The bundled vote and what I want to see
AWW bundles revenue alignment, V4 ratification, foundation creation, and $51M funding into one vote.
ACI traced 663K votes to a single cluster connected to founding Aave team.
That's enough to swing any contested vote.
I support revenue alignment. I support the IP foundation. I support paying Labs well.
Before voting yes on the full package, I want:
an accountability report like ACI's.
AAVE holdings disclosure.
Consider 4-year vesting for 75k AAVE as standard, not 2.
V3 freeze only after V4 proves itself in production.
And unbundle the vote. Let each part stand on its own.
Big plus: Work on maintaining Aave Service providers from leaving.
Lastly, it is worrying that after so much feedback there were no edits to the original proposal.
The bottom line
The market gave us a futarchy-style signal.

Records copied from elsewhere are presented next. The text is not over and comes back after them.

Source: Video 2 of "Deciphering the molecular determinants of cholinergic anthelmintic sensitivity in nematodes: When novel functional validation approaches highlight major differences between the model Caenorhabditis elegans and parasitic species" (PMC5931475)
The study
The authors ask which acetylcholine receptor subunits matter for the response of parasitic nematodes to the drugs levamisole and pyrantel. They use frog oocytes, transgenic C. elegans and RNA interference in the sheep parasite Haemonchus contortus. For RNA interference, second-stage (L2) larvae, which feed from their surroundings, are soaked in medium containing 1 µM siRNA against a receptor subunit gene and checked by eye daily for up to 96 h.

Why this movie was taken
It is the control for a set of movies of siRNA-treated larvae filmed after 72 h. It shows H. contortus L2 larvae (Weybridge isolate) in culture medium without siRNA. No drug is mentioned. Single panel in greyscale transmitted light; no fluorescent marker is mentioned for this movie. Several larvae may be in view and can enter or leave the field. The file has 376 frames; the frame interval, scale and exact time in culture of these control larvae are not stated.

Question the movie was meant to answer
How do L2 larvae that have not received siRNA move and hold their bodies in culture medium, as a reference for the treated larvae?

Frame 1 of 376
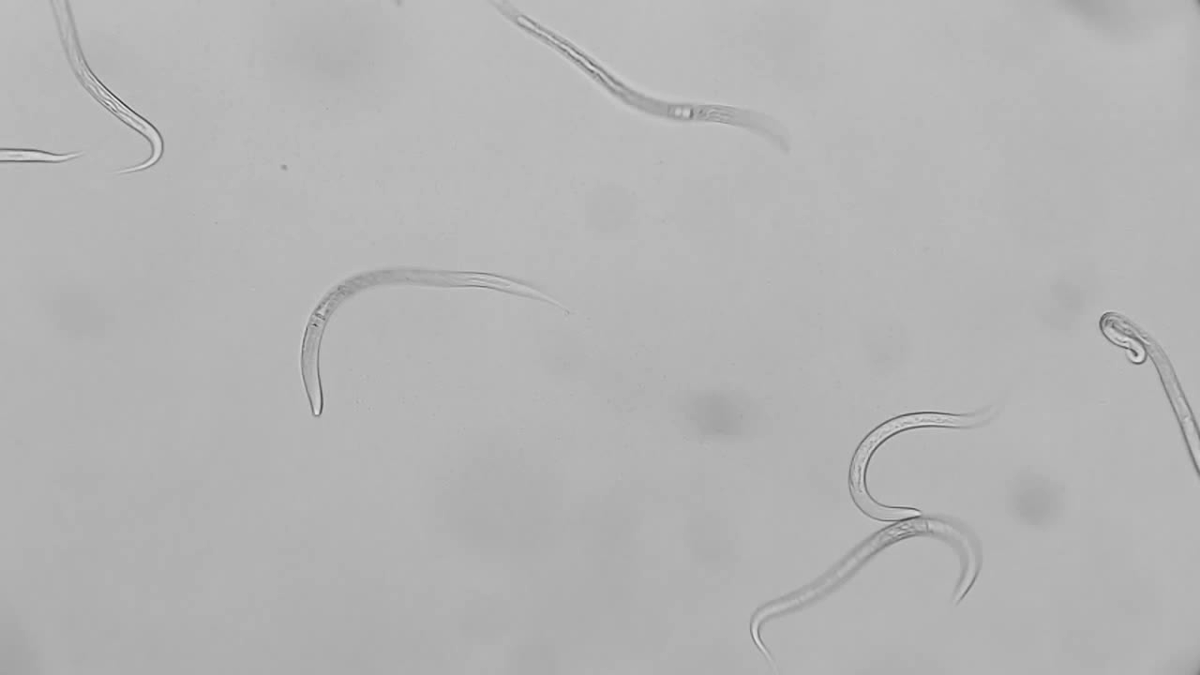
These are free-living second-stage *Haemonchus contortus* larvae in their control state, without siRNA. Each is a pressurised tube: a flexible cuticle surrounds longitudinal body-wall muscle, pharynx and gut. In nematodes generally, cholinergic motor neurons excite muscle on one side while GABA neurons relax the opposite side, and pressure against the cuticle turns this alternation into travelling bends. Acetylcholine opens receptor channels on the muscle; levamisole and pyrantel activate such channels too strongly, causing spastic paralysis. The siRNA would be taken up by soaking, perhaps partly by feeding, and lower one receptor subunit, so these larvae set the baseline for posture and swimming.

The larvae hold varied postures: one makes a deep C, its neighbour bends in opposite directions along its length, and another is only gently curved. Such differences suggest muscle contracting unequally along and across each body, rather than shared rigidity or limpness. One larva at the edge has curled one end tightly, which could be a passing deep bend or a held coil. Slender tails and granular, probably intestinal, contents look intact, and a transverse boundary in some bodies is probably the pharynx–intestine junction. Blurred stretches lie out of focus, so bending may be three-dimensional. One frame cannot show whether any larva is moving.

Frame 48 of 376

It pumped on revenue alignment and dumped on contributor loss.
MORPHO is outperforming AAVE while charging zero fees with a fraction of the TVL. The market is saying governance dysfunction hurts more than $140M in revenue helps.
Aave's dominance was built by multiple teams competing and collaborating. That model produced $140M in 2025. Consolidating everything under one entity is how you lose it.
Pass the parts that pump our bags. Fix the parts that don't.
"Aave will win" means $AAVE token pumping.